To get back from the Bitches, under "normal conditions", eddy-hop to the last rock (which will be considerably smaller than on the way out). From here punch into the current aiming for land and paddling through a series of haystack waves. Soon there is smooth, calmer water but DO NOT RELAX this is the water heading for Horse Rock 800 metres on your left (north hopefully!).

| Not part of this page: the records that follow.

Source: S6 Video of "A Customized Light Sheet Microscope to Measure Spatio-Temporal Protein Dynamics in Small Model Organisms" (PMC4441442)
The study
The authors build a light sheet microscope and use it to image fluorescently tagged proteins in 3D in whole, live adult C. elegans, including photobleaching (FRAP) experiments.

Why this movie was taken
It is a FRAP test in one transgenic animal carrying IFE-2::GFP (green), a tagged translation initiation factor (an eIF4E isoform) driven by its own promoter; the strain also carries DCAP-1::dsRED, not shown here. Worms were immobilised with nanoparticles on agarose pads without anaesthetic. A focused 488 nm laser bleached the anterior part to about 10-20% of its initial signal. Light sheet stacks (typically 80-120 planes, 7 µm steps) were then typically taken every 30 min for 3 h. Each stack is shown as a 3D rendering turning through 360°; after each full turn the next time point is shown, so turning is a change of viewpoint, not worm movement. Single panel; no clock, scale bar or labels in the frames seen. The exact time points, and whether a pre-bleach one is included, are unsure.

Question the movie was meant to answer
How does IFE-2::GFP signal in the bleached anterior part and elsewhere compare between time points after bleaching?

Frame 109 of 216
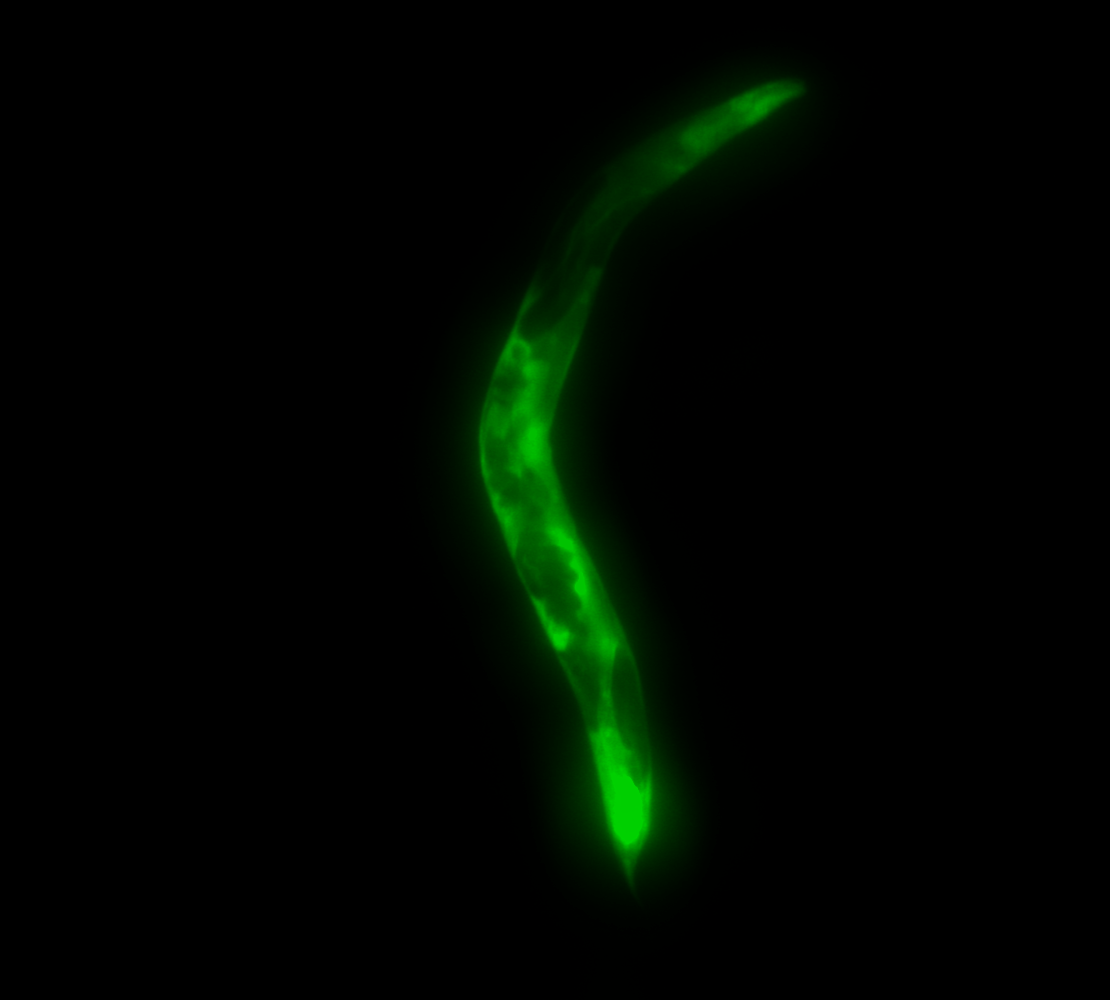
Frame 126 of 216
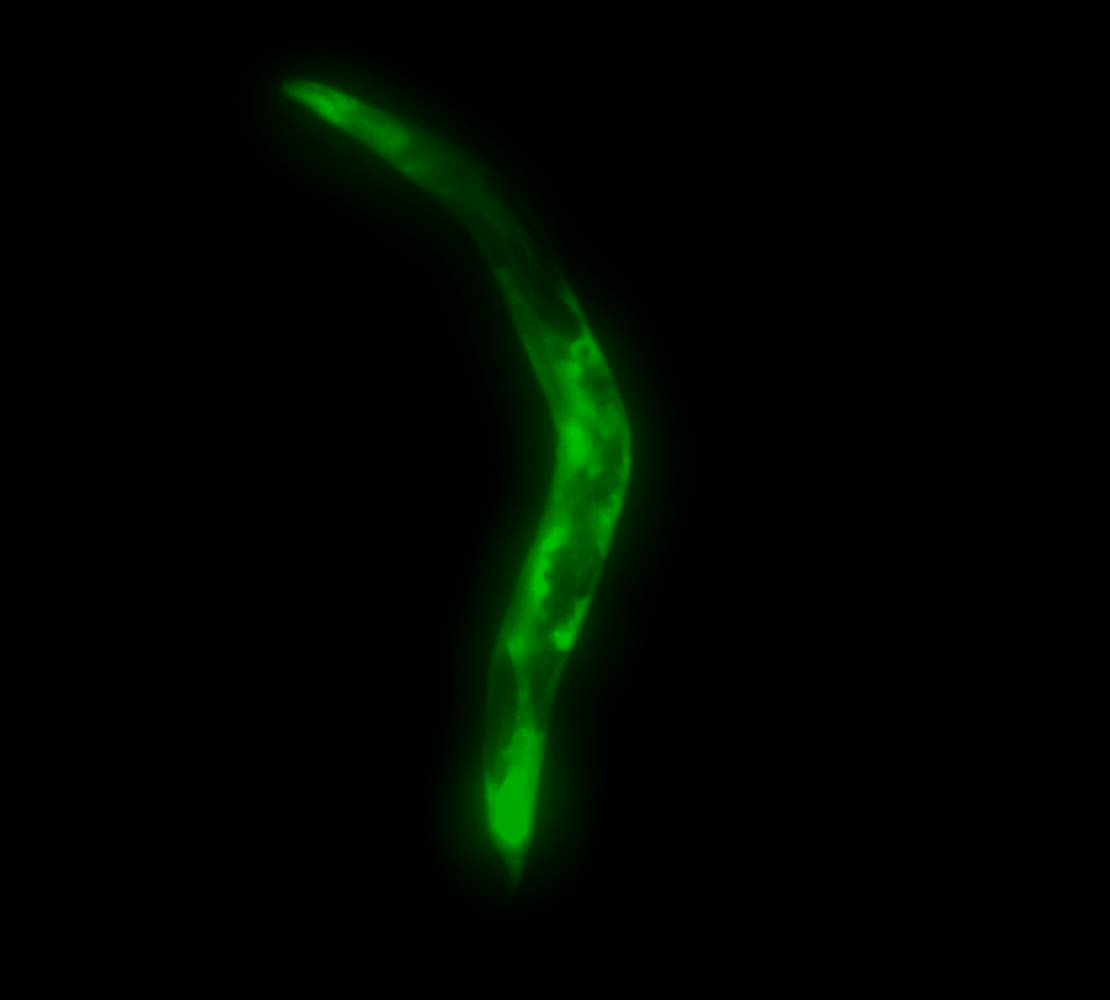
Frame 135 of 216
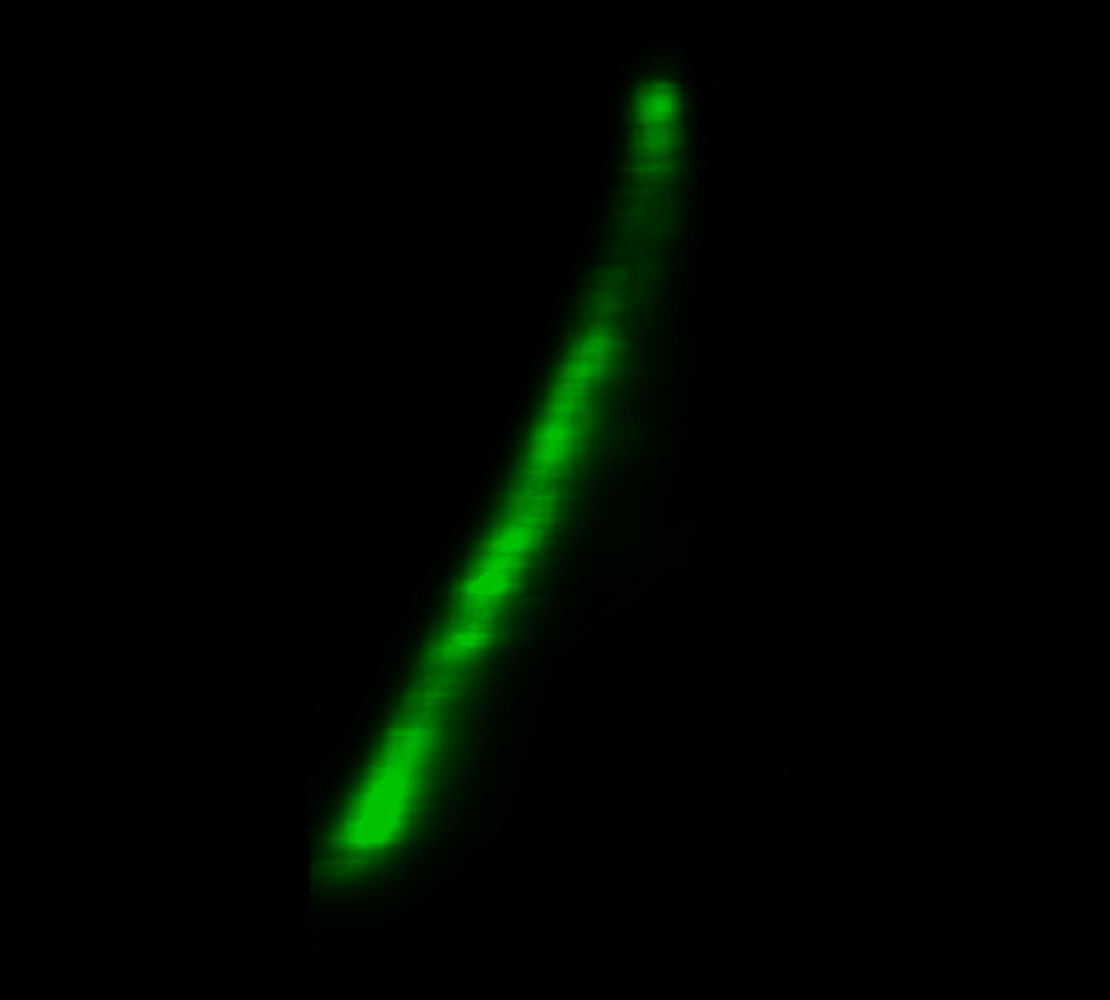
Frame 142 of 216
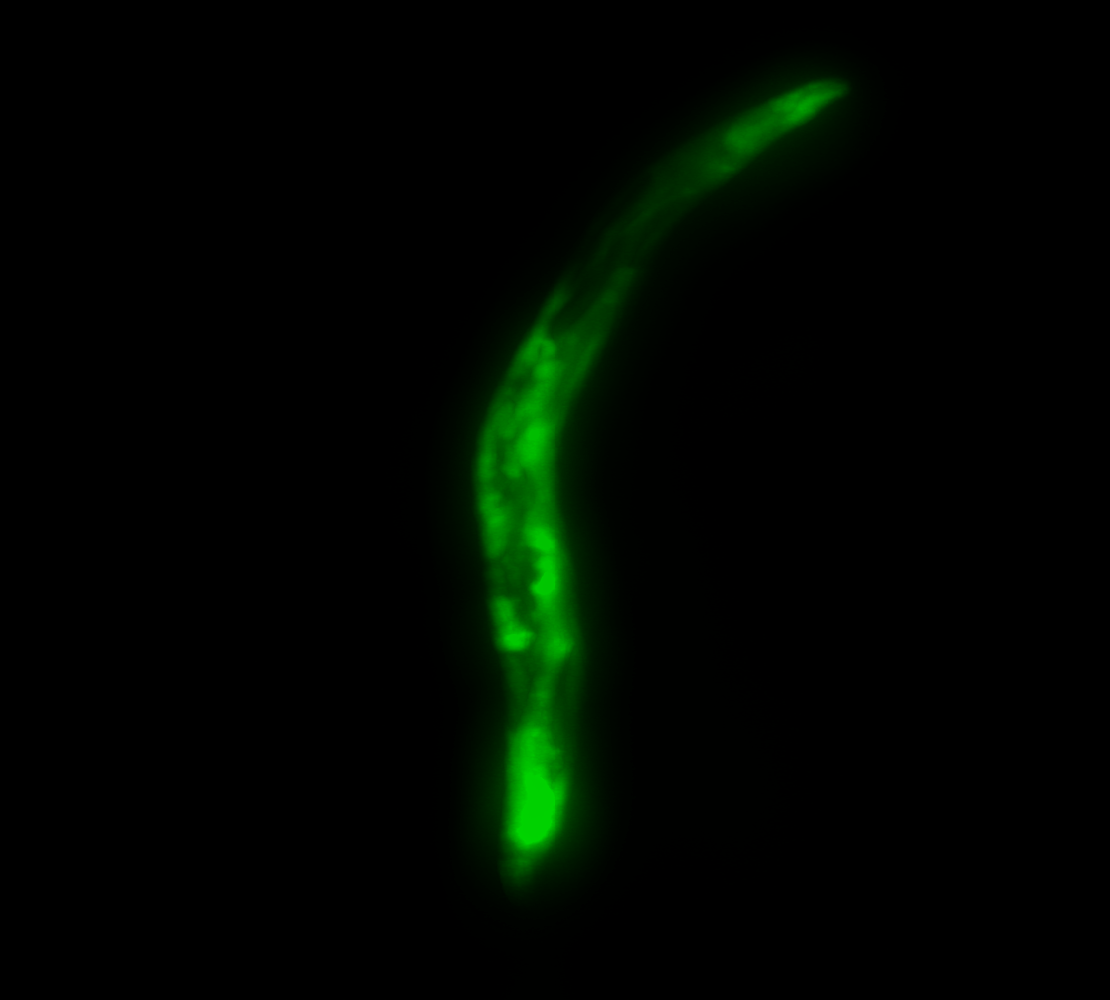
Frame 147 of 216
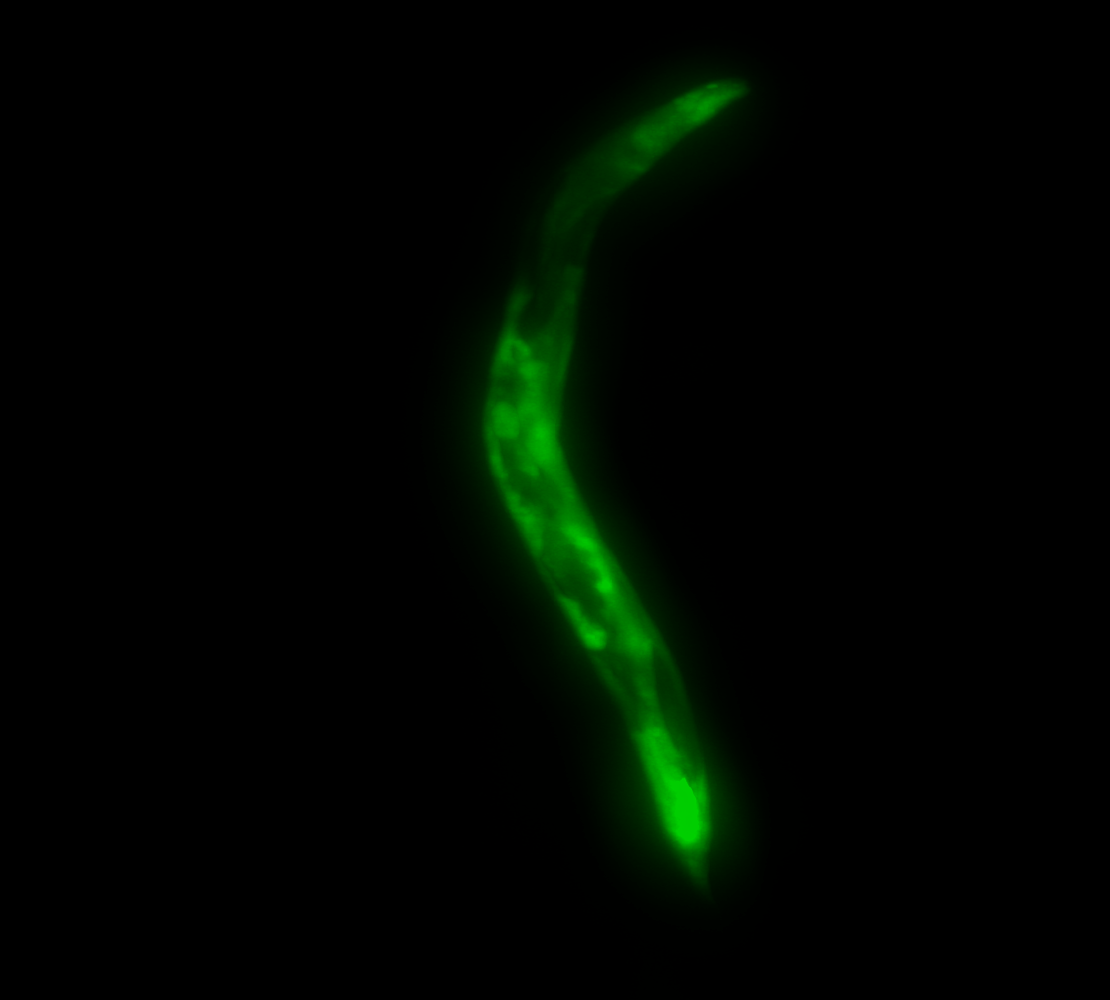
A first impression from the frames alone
One embryo-sized oval brightens in place and saturates in the last stack, and its position fits poorly with normal zygotic activation. Seen: a rounded body becomes distinct in the fourth stack. It brightens again in the fifth while the trunk dims, and is a smooth, saturated oval from both faces in the sixth (compare frames 180 and 185, then 199 and 216). The neighbouring dim compartments do not brighten like this, so a display change cannot explain it. Its size, scaled from a typical adult length, fits an embryo. Established: embryos nearest a spermatheca are normally the youngest, older ones lie nearer the vulva, and somatic transgenes usually switch on after early cleavage. Inference: if the ring is the anterior spermatheca, the only bright body is where the youngest embryo should be. Then either the ring is something else, older embryos are being held and displaced, or the oval is not a normally developing embryo. It could be a dying or permeabilised embryo with autofluorescence, a single somatic cell, or a gut fold. Its fixed place over three stacks might also mean egg movement has stalled in the immobilised worm.

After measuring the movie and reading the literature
One embryo in the womb switches on GFP
In one worm filmed for three hours, an egg-sized oval in the uterus goes from dark to very bright without moving; the authors already mark it as an embryo maturing, and its position near darker neighbours does not show that anything is abnormal.

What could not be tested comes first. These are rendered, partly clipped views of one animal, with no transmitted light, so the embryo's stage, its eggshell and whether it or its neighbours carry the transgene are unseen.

Now turn the revs up and keep track of your sideways motion by watching the land. Once past the Horse you can slacken off, as paddling too far toward land will put you into the St Justinian's eddy travelling the wrong way. Aim for the cliffs west (left) of the lifeboat house. Just as they approach, a 'conveyer belt' eddy pushes back towards the harbour. Get out, shoulder your boat and run up the steps to straighten your legs out.

Alternative routes

If you have doubts that someone in your group can't make the route above Horse Rock, there is a second option. From the last "Bitch", head into the main current and follow this north without heading too far towards land. Once you are past Horse Rock (watch out for a strong back eddy feeding it), then paddle directly towards the cliffs and pick up the eddy close to the shore. It takes a little longer but is less stressfull for inexperienced, tired or nervous paddlers.

More options

There is also an option of paddling back to Whitesands Beach - 4 long kilometres in a play boat - or carry your boat over the Bitches and paddle back upstream a bit to ferry glide above the narrows or simply sit it out in Ramsey Island's harbour until the current slackens or conditions improve.

Tides and Weather

Traditionally, paddlers have used High Water at Milford Haven to predict paddle out and return times. This website continues to do the same. You can use HW in Ramsey Sound but make sure you alter your calculations to match, and note that the times, heights and ranges will be different. Periods of high barometric presure can reduce the height of the main wave. The basic tides are given here, but you need to confirm local conditions closer to the day and before you set out. If you're uncertain, ask one of the local kayak guides or boat operators.

copyright Ride Surf Kayaks

Ramsey Sound - more than just water

When you're out there, take a moment to empty your sinuses and have a look around you. Ramsey Island and parts of the Sound are protected as a nature reserve. Use your common sense when dealing with wildlife and make sure you have read and understood the Pembrokeshire Marine Code, adapted specifically for kayakers: www.pembrokeshiremarinecode.org.uk and check the maps.